Il est aussi notable que la Suède en soit au même stade que la France en matière de “co-construction” : au début du gué.

“Nous avons le partenariat avec Vinnova, ce qui nous a légitimé”, a indiqué une des membres de l’équipe, soulignant toutefois que certains interlocuteurs sont encore réticents face à ce “buzzword” de l’innovation radicale.
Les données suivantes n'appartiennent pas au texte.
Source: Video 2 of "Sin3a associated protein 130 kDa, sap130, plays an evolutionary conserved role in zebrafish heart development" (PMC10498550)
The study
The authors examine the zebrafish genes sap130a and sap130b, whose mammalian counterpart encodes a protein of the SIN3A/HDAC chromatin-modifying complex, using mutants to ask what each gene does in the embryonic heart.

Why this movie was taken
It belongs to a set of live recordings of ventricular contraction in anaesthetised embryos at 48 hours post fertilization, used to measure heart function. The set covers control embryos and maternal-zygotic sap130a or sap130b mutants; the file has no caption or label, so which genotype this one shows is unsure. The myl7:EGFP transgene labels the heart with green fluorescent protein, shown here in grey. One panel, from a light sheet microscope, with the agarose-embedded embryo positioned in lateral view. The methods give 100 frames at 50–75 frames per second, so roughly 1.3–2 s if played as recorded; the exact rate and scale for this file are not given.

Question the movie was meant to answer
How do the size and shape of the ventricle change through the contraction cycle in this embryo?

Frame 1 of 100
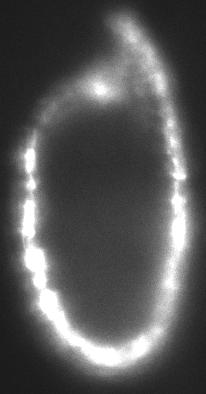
The ventricle of a two-day-old zebrafish heart is cut here in optical section, and it appears relaxed and filled, at or near end-diastole, though one frame cannot fix the phase. Its myocardium forms a thin, smoothly bowed wall around a wide, elongated lumen. Cardiomyocytes carry the EGFP because the myl7 promoter, from a cardiac myosin light chain gene, is active in them; blood, endocardium and cardiac jelly are unlabelled, so the dark interior is not all blood space.

At this age the myocardium is known to be a single layer of cardiomyocytes lined by endocardium, before trabeculation starts at about 55–60 hours [PMC11234374]. The bright beads joined by thinner stretches along both flanks probably mark individual cell bodies, and the rounded closed end is probably the apex. At the opposite end, the overlapping, blurred walls probably lead toward the atrioventricular canal or outflow tract, but this plane does not distinguish them.

Normally, atrial contraction tops up the ventricle, then an action potential spreads through gap junctions, calcium triggers the sarcomeres, and the shortening wall ejects blood. The movie tests how far that shortening narrows the chamber, and whether losing a sap130 gene weakens it. The genotype here is unknown, so this outline alone cannot be called normal or mutant.

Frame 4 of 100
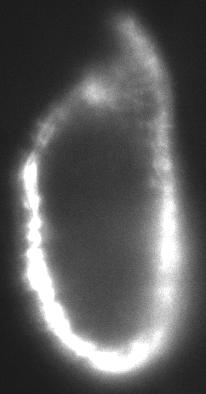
The ventricle completes its filling and then probably enters systole. In the first frame step it lengthens as the apex edges outward, the lumen keeps its area and the flank below the bright spot near the base is at its thinnest, as if stretched by a last inflow, probably from the atrium, which is not visible. That supports the earlier end-diastolic reading. The cardiomyocytes then begin to shorten: the mid-chamber lumen narrows by a little over a tenth and the basal part by nearly a fifth, while the apex stays close to its outermost position. Early emptying in this plane therefore comes from the sides closing in rather than from the long axis shortening.

On the flank below the spot, the beads slide toward the apex much farther than the apex itself moves. They crowd together and the band thickens again by frame 4, as expected of shortening cells of constant volume pulled by neighbours through their junctions; the slide itself may partly reflect stretch of the thin basal segment or rotation of the wall. The opposite flank moves inward most but also blurs, and its basal part broadens into a mottled sheet. There, the heart is probably twisting or shifting so that the wall is cut obliquely, so its apparent thickening is not reliable.

At the stated frame rates this took about 40–60 ms. Ejection itself is not visible because blood is unlabelled.

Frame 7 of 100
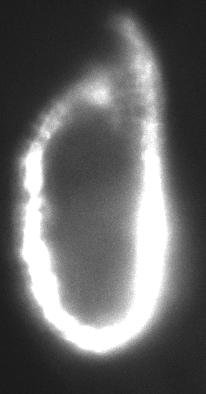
The ventricle is now well into systole, and its cardiomyocytes are shortening along the chamber as well as around it. The mid-chamber lumen narrows by about another fifth, and the apex, nearly still before, is drawn toward the base, fastest in the last frame step, while the bright basal spot barely moves. The base therefore probably acts as the anchor, held by the heart's attachments to the vessels and atrium.

Beads on the flank below that spot merge into a thicker band whose outer edge hardly shifts, so thickening there encroaches mainly on the lumen. The opposite flank, patchy before, fills into a continuous, sharper-edged band. Cell crowding probably contributes, but so could wall rotating into the plane. Saturation and glare exaggerate both thickness and brightening, and 40–60 ms is too short for new EGFP synthesis. The basal segment beside the spot stays thinner and dimmer, which could mean weaker shortening or simply a different cut through the wall.

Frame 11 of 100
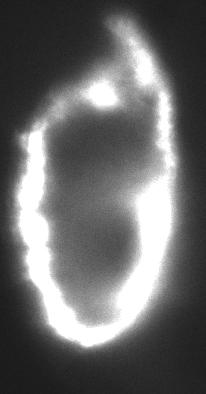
The ventricle finishes contracting and begins to reopen, base first. Between frames 7 and 9 its cardiomyocytes narrow the mid-chamber lumen by about another tenth and draw the apex further toward the base, so the cavity in this plane is smallest near frame 9, the best estimate of end-systole. From frame 9 to 11 the basal half widens by about a fifth, mainly because the basal part of the flank opposite the bright spot moves outward, while the apical end stays nearly closed and the lumen tapers more sharply above the apex. The cardiomyocytes near the base may be relaxing first, or blood displaced from the apical end may be stretching them. Activation is known to reach the ventricle through the atrioventricular canal and then cross it rapidly [PMC4161048], so earlier basal relaxation is plausible. A twisting heart could also produce this pattern in one plane.

Twist probably contributes. Within a frame or two after end-systole, the opposite flank divides into a thin basal wall and a thick apical one with a shoulder projecting into the lumen, too abruptly for thickening alone. This weakens cell crowding as the main cause of its earlier thickening. The basal spot brightens in place, probably as canal or outflow myocardium enters the plane.

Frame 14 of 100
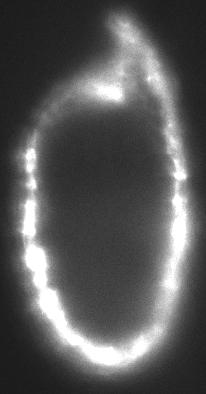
The ventricle is now in diastole: its cardiomyocytes are letting go and the chamber is refilling. The mid-chamber lumen widens by about half, mostly in the first frame step, and the apex swings back away from the base through frame 13 and then slows, while the basal spot stays almost fixed, again acting as the anchor. Known relaxation mechanisms are calcium uptake into the sarcoplasmic reticulum and cross-bridge release; elastic recoil and incoming blood probably then stretch the wall, but the atrium's contribution cannot be seen here.

The apical half opens after the base, which fits the suggested base-first relaxation. The opposite flank loses its shoulder first; the flank below the spot stays thick for one more frame, then thins into separate beads with its outer edge nearly still. That reversal supports cell shortening and crowding there, although twist may contribute, especially opposite. The haze in the lumen also fades, probably because walls above and below the plane are moving apart.

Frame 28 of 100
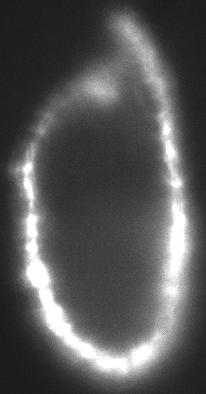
The ventricle completes one whole beat rather than many: it finishes filling, contracts, relaxes and refills, so the current frame again shows late diastole. At the end of filling it lengthens slightly as the apex moves outward. From frame 16, when it is longest, the mid-chamber lumen narrows by about a third by frame 22, while the cavity shortens by under a fifth and the outer base-to-apex distance by only about a tenth; most of the closing in this plane therefore comes from the flanks.

End-systole falls near frame 22. By frames 23–24 the apical shoulder returns while the basal half is already opening, as at frames 10–11. Base-first opening is thus a repeatable feature of this heart, though twist could still produce it. The basal spot also dims in filling and brightens at end-systole again, which supports tissue moving through the plane. Beads separate again and the wall thins, showing reversible deformation with no obvious loss of function between beats.

Two end-systoles 13 frames apart would mean about 230–345 beats per minute at the stated rates. Embryos of this age are known to beat at about 120–150 per minute between 24 and 28.5 °C [PMC5747520], so the file's real frame interval is probably longer, unless this heart was unusually fast, for example through warming.

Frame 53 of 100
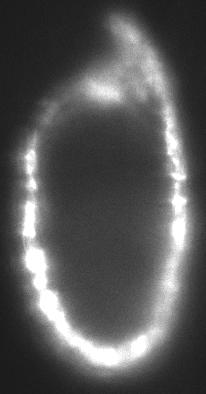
The ventricle has settled back into diastole after about two more beats, with no lasting change in its wall. The lumen is as wide as at frame 28, and the flanks have separated again into thin, beaded myocardium. The apex lies slightly nearer the base and the basal spot is brighter; both fit an earlier point in filling.

The latest beat is close to the first ones. Between frames 40 and 42 the apex moves outward while the lumen narrows slightly, so the chamber elongates, perhaps from late atrial filling or from early circumferential shortening. The cardiomyocytes then squeeze the mid-chamber to roughly 60–65% of its filled width by frames 47–48. By frame 50 the base has opened with the apical shoulder still present, and by frame 51 most of the width is regained, so relaxation is faster than contraction, although the apex goes on moving outward for a few frames after the width has recovered.

Matching phases at frames 40 and 53 again give a beat of 13 frames, so the rhythm is steady even though its rate in seconds remains uncertain. Steady beating does not reveal the genotype.

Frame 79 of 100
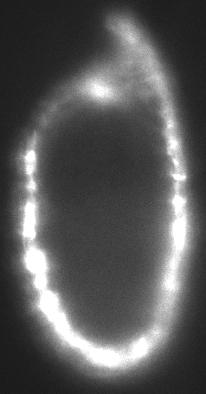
The ventricle has again relaxed and refilled, and its myocardium is essentially as it was at frame 53. The 26-frame gap fits two beats of about 13 frames. The same beads return in the same order along both flanks and around the apex, so the cardiomyocytes deform and recover without visibly changing neighbours or losing their attachment at the base. The apex lies very slightly farther from the base, probably because filling is a little more advanced.

The latest relaxation repeats the first beat's sequence. At frame 76 the base is open while the opposite apical wall still bulges inward; one frame later that shoulder is gone and the mid-chamber lumen is about a third wider, yet the flank below the basal spot is still thick. It thins into separate beads by frame 79, as the lumen widens by only about another tenth. The fast phase probably reflects falling active tension, elastic recoil and some twist, and the slower phase mainly filling. This repeatability argues against marked rhythm disturbance in the recorded beats, but does not identify the genotype.

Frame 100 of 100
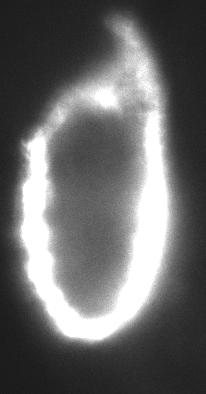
The ventricle ends the movie at about end-systole, nearly matching its contracted shape at frame 87, one 13-frame beat earlier. After refilling by frame 92, it elongates slightly at frame 93, when the apex moves outward. The basal part of the flank opposite the spot draws inward first, from frame 93 and almost completely by frame 96. The apex begins to retract only from frame 95 and makes more than half of its travel after frame 97. The two movements overlap, but the base leads by about two frames, which fits activation arriving at the atrioventricular end. The opposite wall, however, brightens and thickens from its apical half toward the base, so twist probably carries wall into the plane as well.

From frame 79 to 100 the mid-chamber lumen narrows by nearly 40% and the cavity shortens by about a sixth, while the outer outline shrinks only about a tenth each way. Much of the closing therefore comes from wall thickening inward, as expected of shortening cells, although saturation exaggerates it. The beat stays regular and strongly contractile in this plane, but stroke volume and genotype remain unresolved.

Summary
The ventricle works as a pump with a thin wall of electrically coupled cardiomyocytes. In general, activation spreads through gap junctions, calcium triggers sarcomere shortening, and calcium reuptake lets the wall relax and refill. Here the EGFP-labelled myocardium repeats that cycle every 13 frames: largest near frames 2, 15, 28, 41, 54, 67, 80 and 93, and fully contracted near 9, 22, 35, 48, 61, 74, 87 and 100.

At the end of filling the chamber lengthens slightly. In systole the flanks close in, base slightly ahead, and the apex is drawn toward the nearly fixed base, over about 7 frames. Relaxation opens the base before the apical half and restores most of the in-plane area in about 4 frames, after which the apex moves outward for 2–3 more. Beaded wall thickens into a band (frames 7, 100) and returns to the same beads (14, 53, 79), so deformation is reversible. Rhythm and excursion are steady. At 50–75 frames per second the beat means about 230–345 per minute, against a known 120–150 at 24–28.5 °C [PMC5747520], so times in seconds remain uncertain. The other four recordings of the set have longer beats, about 15–17 frames, but frame rates may differ between files.

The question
Partly answered. In this plane, the myocardium-bounded lumen narrows by about 40% at mid-chamber and about a third near the base, and shortens by roughly 15–20%, between filled and contracted states (frames 2 and 9; 15 and 22; 41 and 48). The ventricle therefore goes from a broad oval to a narrower, relatively longer one, tapering apically as the base reopens (frames 11, 24, 50). It regains width by frames 14, 53 and 79.

In-plane area falls by roughly 45%; because saturation exaggerates wall thickening, this is probably an upper estimate. Volume, ejection fraction and heart rate are not established, because twist probably moves tissue through the plane and both scale and frame rate are missing. Genotype cannot be inferred.

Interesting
First, the base opens while the apical wall still bulges inward (frames 10–11, 23–24, 50, 76). A comparable step between thick and thin wall appears around end-systole in the other recordings, most strikingly in Video 3, where the base widens while the apical wall is still thick, so it is not peculiar to this embryo. Relaxation may start at the atrioventricular end, or blood may shift within the chamber. The pattern is certain here, its cause is not. Volumetric imaging with a calcium or voltage reporter would separate delayed relaxation from twist.

Second, apical filling appears two-stepped: the inner edge of the apex jumps outward, pauses near frames 13–14, then makes a final push by 15, repeated in later beats; the outer edge only slows. The wall is thinnest and the in-plane area largest at that final push, which favours late atrial filling after elastic recoil, although early circumferential shortening could take over the elongation a frame later. I am moderately confident. Imaging the atrium and labelled blood cells together would test it.

Third, the basal segment beside the bright spot stays thin and dim while neighbouring wall thickens (frames 7, 100). It may be weakly contracting canal-associated myocardium, or wall cut differently. My confidence is low. Tracking labelled nuclei in three dimensions, with a canal marker, would measure regional strain and identify the tissue.

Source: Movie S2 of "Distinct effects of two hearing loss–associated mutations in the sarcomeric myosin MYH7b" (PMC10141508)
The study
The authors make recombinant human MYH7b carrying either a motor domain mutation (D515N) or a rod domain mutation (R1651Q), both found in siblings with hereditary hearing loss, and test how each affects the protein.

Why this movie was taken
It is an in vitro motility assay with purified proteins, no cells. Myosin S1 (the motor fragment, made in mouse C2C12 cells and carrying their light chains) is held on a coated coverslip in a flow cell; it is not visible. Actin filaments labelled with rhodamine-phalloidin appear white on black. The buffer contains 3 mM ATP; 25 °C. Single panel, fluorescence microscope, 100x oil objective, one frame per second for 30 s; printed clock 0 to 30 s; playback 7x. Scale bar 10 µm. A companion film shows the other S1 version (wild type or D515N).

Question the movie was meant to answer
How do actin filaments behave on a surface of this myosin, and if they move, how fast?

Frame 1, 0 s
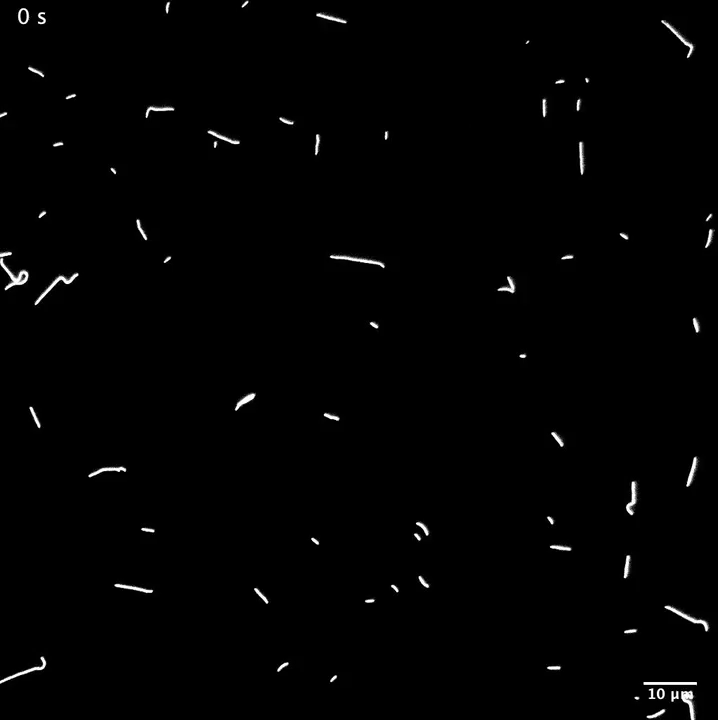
The system is a stripped-down muscle motor: MYH7b S1 heads, fixed to the coverslip and unseen, holding actin filaments that rhodamine-phalloidin stabilises and makes visible. In the myosin cycle known from other work, ATP releases a head from actin and is hydrolysed to cock the lever arm. The head then rebinds, and phosphate release accompanies a stroke of several nanometres. ADP release and a new ATP free the head again. Because the heads are anchored, their strokes should push each filament lengthwise, pointed end leading. Gliding speed is usually set by how quickly attached heads let go, so a motor domain mutation such as D515N could change it; the rod mutation R1651Q cannot be tested here, as S1 lacks the rod.

At 0 s, several dozen actin filaments lie scattered in all directions, from about 1 to 10 µm long and in sharp focus along their length, as expected if heads hold them flat against the surface. Most are nearly straight, but some hook, kink or loop within a micrometre or two, tighter than heat alone readily bends actin. Those filaments are probably pinned at several points, or were pushed against a held tip. One frame cannot show whether the motors are cycling.

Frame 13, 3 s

Et tant que ces procédés ne seront que testés, en mode “prototype”, il sera effectivement difficile, en Suède comme en France, de mesurer s’ils reconfigurent bien en profondeur la façon de construire des services et des politiques publics.

Il est intéressant aussi de relever que, dans la démarche suédoise, l’un des enjeux consiste à rendre désirable le secteur public, à l’image, en France, de la semaine de l’innovation publique de novembre dernier : “montrer que le public peut être une force motrice”.

En revanche, le mot “numérique “ n’a jamais été prononcé lors de la présentation, alors qu’en France, il s’agit d’un pilier de la stratégie de modernisation de l’action publique.”Le numérique n’est pas absent, surtout dans le système de soins, a nuancé une intervenante, mais ce n’est pas le sujet principal.”

Contact

Anna Lindström, project manager

+46 8 452 79 20

anna.lindstrom@skl.se

Josefina Fogelin, coordinator

8 452 76 77

josefina.fogelin@skl.se

Esther, senior virtuelle pour services publics concrets

La petite ville suédoise de Jonkoping est reconnue pour ses soins pour les personnes âgées, comme en témoigne ce classement des “dix villes les plus saines” effectué par CNN, grâce à son programme “Qu’est-ce qui est bon pour Esther ?” Esther n’existe pas, c’est une sorte d’idéal-type de la personne âgée suédoise, qui permet à l’administration locale de mieux concevoir ses services : si c’est bon pour Esther, alors cela doit convenir aux personnes âgées cibles, en chair et en os. Le concept a essaimé dans d’autres villes de Suède, où l’on trouve des imaginaires Kersti, Helga, Nisse, Linnea… qui améliorent des vies bien concrètes.